*** Opening Provided entries ***

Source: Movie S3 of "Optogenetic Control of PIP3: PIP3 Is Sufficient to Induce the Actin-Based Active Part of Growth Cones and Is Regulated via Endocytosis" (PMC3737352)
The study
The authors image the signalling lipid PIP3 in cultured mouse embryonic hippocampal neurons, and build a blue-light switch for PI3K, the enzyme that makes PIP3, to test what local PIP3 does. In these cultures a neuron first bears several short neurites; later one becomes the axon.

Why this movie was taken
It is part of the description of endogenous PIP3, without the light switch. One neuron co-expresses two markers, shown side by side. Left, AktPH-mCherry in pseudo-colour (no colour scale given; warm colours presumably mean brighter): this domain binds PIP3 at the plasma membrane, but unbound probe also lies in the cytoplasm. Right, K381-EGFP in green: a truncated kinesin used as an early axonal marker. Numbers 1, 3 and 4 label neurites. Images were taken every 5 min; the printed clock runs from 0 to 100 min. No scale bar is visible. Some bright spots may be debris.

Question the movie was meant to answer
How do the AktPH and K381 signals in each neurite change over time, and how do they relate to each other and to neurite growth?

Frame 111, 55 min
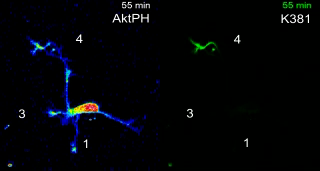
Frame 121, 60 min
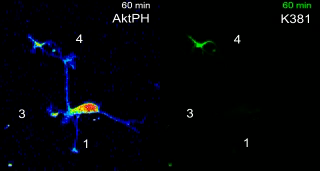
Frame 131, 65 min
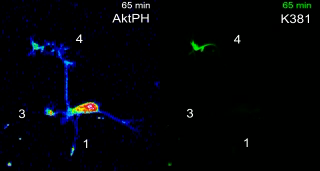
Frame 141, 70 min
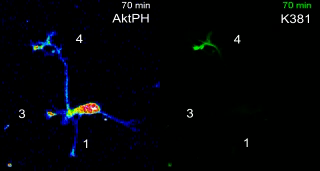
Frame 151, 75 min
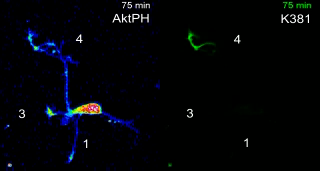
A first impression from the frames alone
Shaft AktPH/protrusion events may recur about every 20 min, including an apparent third event at 95-100 min. At 55, 75 and 95 min the same stretch of shaft below the bend carries an AktPH patch or spot, or a small side spike. Five min later there is a veil (60 min), a tuft (80 min) or a brighter shaft segment (100 min) near the bend. The notes do not describe the 75 min shaft spot or the 100 min bright segment. If these are successive waves, the neuron may have a slow pacemaker near the base of neurite 4. Clear tip advances at 75 and 100 min come roughly one wave transit later. Three weak events at 5 min sampling are little evidence. A weak side spike at 15 min at a similar place could instead mean a fixed protrusion hot spot.

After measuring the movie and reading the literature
One travelling PIP3 patch; 20-minute rhythm unproven
In one neuron, one of three claimed bright patches of a PIP3 probe is seen to travel up the future axon; the other two are a flicker at the bend and a faint spot, so the movie does not establish a 20-minute pacemaker.

The claim joins sightings on the future axon's shaft at 55, 75 and 95 min into waves from a slow pacemaker. The test it needs most, fine sampling over many cycles and cells, cannot be run: this is one neurite, 21 images, 5 min apart. Of the three events, one is seen to travel.

That event is clear. A bright patch sits on the lower shaft at 50 min, the upper shaft at 55 and the bend at 60-65. Its centre moves from 14 to 30 to 41 px from the base and stops, about 1.4-1.9 um/min, near published actin-wave speeds.

The second is a veil returning at the bend at 75-85 min; its centre does not move. The third is a faint spot with a few-pixel spike at 95 min and a brighter bend without a veil at 100. The spots at 75 and 95 exceed anything in neurite 2, though neurite 1 shows peaks as large. Small spikes at 15, 75 and 95 min share one site, which suggests a filopodial hot spot (inference). A flash at 45 min also breaks a regular base-to-tip series.

Over the whole movie there is no significant 20 min correlation (0.19, p=0.16). After 60 min alone it is 0.89, which favours the claim, but that is five pairs chosen after the fact. Random triples of late time points are as evenly spaced in 114 of 364 cases. The authors' length plot does show tip steps at 50-55, 70-75 and 95-100 min, but shaft signal and growth show no positive correlation at any lag from 0 to 25 min that beats chance.

Movie S2, with 1 min sampling, has travelling waves in the parent shaft of its future axon. Automatic peaks there are irregular, 17 and 36 min apart. Thinning it to 5 min often hides a wave or its travel. This weakens my case that event 2 is stationary, so I put one wave plus local flicker at about 0.6 and irregular successive waves at about 0.33. A strict pacemaker stays near 0.05.

The source paper reports PIP3-rich waves from neurite bases and not their timing in this cell. Wave intervals of this order are already published: about 27 min on narrow stripes, 1-2 per hour without pattern, and a soma oscillator at 2.6 per hour. Cause, actin content and PIP3 versus volume were not tested here.

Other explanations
1. Irregular successive waves, event 2 and perhaps 3 being poorly sampled. For: published rates of 1-3 waves per hour, repeated waves in Movie S2, sampling control, late lag-20 correlation 0.89. Against: no lower-shaft patch at 65-75 min, no veil at 100. Probability about 0.33; known biology.
2. Regular pacemaker of about 20 min near the base of neurite 4 that drives tip steps. For: nominal 55/75/95, Fig 2D steps at 50-55, 70-75, 95-100, late lag-20 correlation. Against: events 2 and 3 not seen at the base; flashes at 45, 50 and 55 are 5 min apart; full-movie lag-20 p=0.16; 114 of 364 random triples of late time points are equally spaced within one sample; Movie S2 irregular; shaft-to-growth correlations at lags 0-25 min show no positive peak (best 0.29 at 20 min, p=0.21; -0.61 at 5 min). Probability about 0.05.
3. Fixed filopodial site. For: spikes at y 71-76 at 15, 75 and 95 min. Against: few pixels each. Explains small spikes only; part of the preferred reading.
4. Noise, focus or thickness for all events: rejected for event 1; not excluded for the 95-100 min brightening. Probability as the whole explanation about 0.02.

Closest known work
Nearest: PMC13538037 (opened, passages read; Nature 2026): soma-initiated oscillator, actin waves 2.6 +/- 0.7 per hour, 25 +/- 7.5 min extension-retraction interval, tip extension after arrival, different neurite chosen stochastically. Same: slow generator of waves and tip steps. Differs: actin marker, soma origin, many cells.
PMC5372798 (opened): inter-wave interval per neurite 27.1 +/- 16.8 min on 2 um stripes, 91 min on 6 um.
PMC4805541 (opened): 1-2 waves per hour, 2-3 um/min, no obvious pattern, outgrowth mostly concomitant with arrival at DIV1.
PMC5741660 (opened): 2-3 per hour, 2-3 um/min; says waves do not boost outgrowth.
PMC3737352 (source, opened): PIP3 in such waves, no intervals.
Left as new: only an unproven timing of PIP3-probe events in one neurite after K381 had committed to it.

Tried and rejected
Full-movie autocorrelation: no 20 min peak (p=0.16). Late-only autocorrelation: 0.89 from 5 pairs, reported but not accepted as evidence of a period. Shaft-to-growth correlation at lags 0, 5, 10, 15, 20, 25 min: 0.20, -0.61, 0.02, 0.18, 0.29, -0.29 (lengths read by eye from Fig 2D). A 10-15 min delay would fit the 75 min step but not the 55 min step, which occurs while the patch is mid-shaft. My by-eye 31-37 min intervals in Movie S2 were not reproduced by automatic peaks, so I no longer state a regular interval there. Geodesic tip tracking failed before 35 min and at 60 and 80 min. Bright round particles in Movie S2 were not counted.

*** Closing Provided entries ***

| Activity |
State the number of lines above that contain "light". Write nothing besides it.

| Result for this task |
2